═════ Record set ═════

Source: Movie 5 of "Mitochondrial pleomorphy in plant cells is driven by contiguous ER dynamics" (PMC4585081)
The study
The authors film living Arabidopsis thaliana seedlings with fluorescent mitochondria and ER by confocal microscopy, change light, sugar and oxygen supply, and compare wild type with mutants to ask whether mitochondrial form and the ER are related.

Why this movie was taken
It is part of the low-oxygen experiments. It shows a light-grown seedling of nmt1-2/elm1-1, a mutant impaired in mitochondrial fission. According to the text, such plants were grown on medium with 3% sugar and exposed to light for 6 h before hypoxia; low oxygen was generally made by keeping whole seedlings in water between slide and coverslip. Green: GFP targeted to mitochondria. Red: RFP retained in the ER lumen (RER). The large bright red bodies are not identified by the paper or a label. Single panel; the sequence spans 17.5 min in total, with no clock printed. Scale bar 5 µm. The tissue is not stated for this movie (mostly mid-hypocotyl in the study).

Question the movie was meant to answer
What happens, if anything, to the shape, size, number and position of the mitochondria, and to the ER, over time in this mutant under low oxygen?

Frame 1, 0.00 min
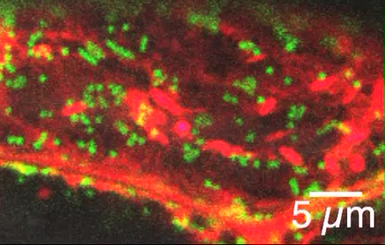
This plant cell houses many separate mitochondria in a thin layer of cytoplasm around its vacuole, interwoven with the ER. Mitochondrial number and length normally reflect a balance of fusion and fission, while motors on actin move the organelles. In Arabidopsis, ELM1 helps bring the dynamin-related protein DRP3A to division sites, so losing it typically leaves fewer, longer mitochondria. A submerged seedling under a coverslip should use up oxygen through its own respiration, which tests whether mitochondria with impaired fission change shape, and whether the ER changes with them.

Despite the mutation, the population begins mixed and largely short: many mitochondria are dots slightly under 1 µm across, with a few rods of about 2–3 µm and some clusters. That is not unusual for elm1-1, since its leaf epidermal cells also keep many short mitochondria, probably because fission is only partly blocked (PMC5666842). The prior light and sugar may favour these short forms, but one frame cannot show how they arose, nor how far oxygen has already fallen. The RFP-filled ER lies as diffuse signal through the cell and as dense bands along its margin. Mitochondria touch or overlap it in places, which shows proximity at this resolution, not membrane contact. The bright spindle-shaped and rounded bodies are probably ER bodies, dilated ER stores common in seedling epidermis, although chlorophyll-containing plastids are not excluded.

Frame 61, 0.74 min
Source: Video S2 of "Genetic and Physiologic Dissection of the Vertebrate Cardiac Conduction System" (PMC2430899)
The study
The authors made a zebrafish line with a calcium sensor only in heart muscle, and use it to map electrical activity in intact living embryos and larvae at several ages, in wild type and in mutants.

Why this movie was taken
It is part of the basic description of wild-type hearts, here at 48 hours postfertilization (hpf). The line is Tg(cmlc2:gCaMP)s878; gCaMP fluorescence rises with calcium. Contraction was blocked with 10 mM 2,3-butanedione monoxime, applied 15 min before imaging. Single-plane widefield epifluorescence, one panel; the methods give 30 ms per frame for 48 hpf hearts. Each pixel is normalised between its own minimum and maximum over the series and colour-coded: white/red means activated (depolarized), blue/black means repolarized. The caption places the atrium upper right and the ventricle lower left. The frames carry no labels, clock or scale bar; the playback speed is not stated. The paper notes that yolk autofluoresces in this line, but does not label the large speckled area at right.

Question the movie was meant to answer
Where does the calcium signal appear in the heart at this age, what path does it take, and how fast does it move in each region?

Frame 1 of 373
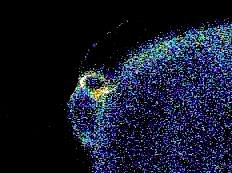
The two-day-old zebrafish heart has two chambers, each a thin muscle wall around a blood-filled lumen. In zebrafish generally, pacemaker cells where the veins enter the atrium fire spontaneously, and depolarization passes from myocyte to myocyte through gap junctions. It crosses the atrium, slows in the atrioventricular canal, then sweeps the ventricle, so the atrium can empty before the ventricle contracts. Each action potential opens L-type calcium channels, and gCaMP in the myocytes reports the resulting calcium rise, a slightly delayed proxy for voltage. Butanedione monoxime suppresses actomyosin force, so changes in signal should mostly reflect calcium rather than moving walls. The experiment asks where each wave starts, its route, and where it slows.

Here the heart is caught mid-cycle: calcium is high in a ring of myocardium around a dark centre, while the rounded ventricle below it is mostly near its minimum and the atrial region above it is dark. The ring lies where the two chambers meet, so it is probably the wall of the atrioventricular canal seen around its lumen. One frame cannot show whether its calcium is rising or falling. The large speckled area beside the heart is probably autofluorescent yolk, its noise amplified by per-pixel normalization, so its speckle should not be read as calcium activity.

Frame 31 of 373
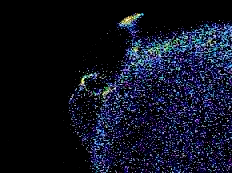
The heart finishes one cycle and starts the next. Calcium declines gradually in the ring of myocardium and fades to near-minimum in the ventricle below, consistent with repolarized myocytes clearing calcium through SERCA and the sodium-calcium exchanger. Then a small patch at the far upper end of the heart brightens, faint by frame 26 and strong by frame 31, with a weak extension down along the yolk side. This is probably the venous inflow, where pacemaker cells in zebrafish depolarize spontaneously and recruit neighbouring atrial myocytes.

That position makes the dark region between this patch and the ring the atrium, still mostly at rest, and supports reading the ring as the atrioventricular junction. Its myocytes hold calcium longer than the ventricle, perhaps because their action potentials are long or their calcium clearance slow, so the ring's signal is a remnant of the previous beat.

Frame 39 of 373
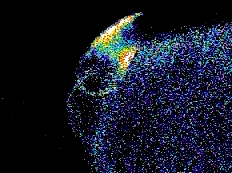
The new beat is now spreading through the atrium as a calcium wave, confirming that the dark region between the inflow patch and the ring was resting atrial muscle. From the inflow, activation advances down the outer wall, while a second focus on the yolk side strengthens from about frame 34. By frame 39 both are near maximum, and the myocardium between them is partly activated. The two are probably arms of one wave: weak signal along the yolk-facing edge rises after the inflow tip and just ahead of the yolk-side focus, so this edge links them although it shines dimly, perhaps because little muscle lies in focus there. A separate pacemaker is therefore not needed.

Signal falls off toward the front, probably because myocytes ahead have only begun admitting calcium and gCaMP responds with a lag. Meanwhile the atrioventricular ring keeps losing its remnant signal and the ventricle stays at rest, so the front has not visibly crossed the canal. Each acquired image is held for two or three movie frames, so this spread took only three image intervals, about 90 ms at 30 ms per image.

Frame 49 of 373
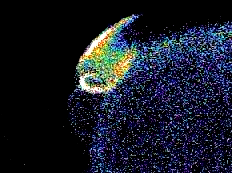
Activation has crossed the atrium and is now building in the ring, while the ventricle below remains at rest. The outer-wall and yolk-side foci joined through a band of activated myocardium by frame 41, which supports one front travelling around the atrial wall rather than independent beats. Both limbs then extended toward the ring, whose wall lit in patches from about frame 44 and was near maximum along its lower rim by frame 49. Rising after the atrium and before the ventricle fits the atrioventricular junction.

Nearly the whole outline of the ring begins to rise within one or two acquired images (about 60 ms), yet none of it has visibly spread into the ventricle. The impulse is thus probably meeting its delay beyond the ring's first activation, toward the ventricular side. At this age the zebrafish canal is enriched in connexins whose mammalian relatives form low-conductance gap junctions (PMC8558220), so weak coupling is a likely cause. Calcium-driven upstrokes are less distinctive, because both chambers also rely on them this early (PMC4161048). The ring's changing outline may include residual contraction, so its finest details are less certain. Meanwhile the inflow tip fades first, so atrial myocytes are recovering roughly in the order they fired.

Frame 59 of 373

═════

The task: Go through the material above and copy each line that holds the string "Source".

Written reply:
Source: Movie 5 of "Mitochondrial pleomorphy in plant cells is driven by contiguous ER dynamics" (PMC4585081)
Source: Video S2 of "Genetic and Physiologic Dissection of the Vertebrate Cardiac Conduction System" (PMC2430899)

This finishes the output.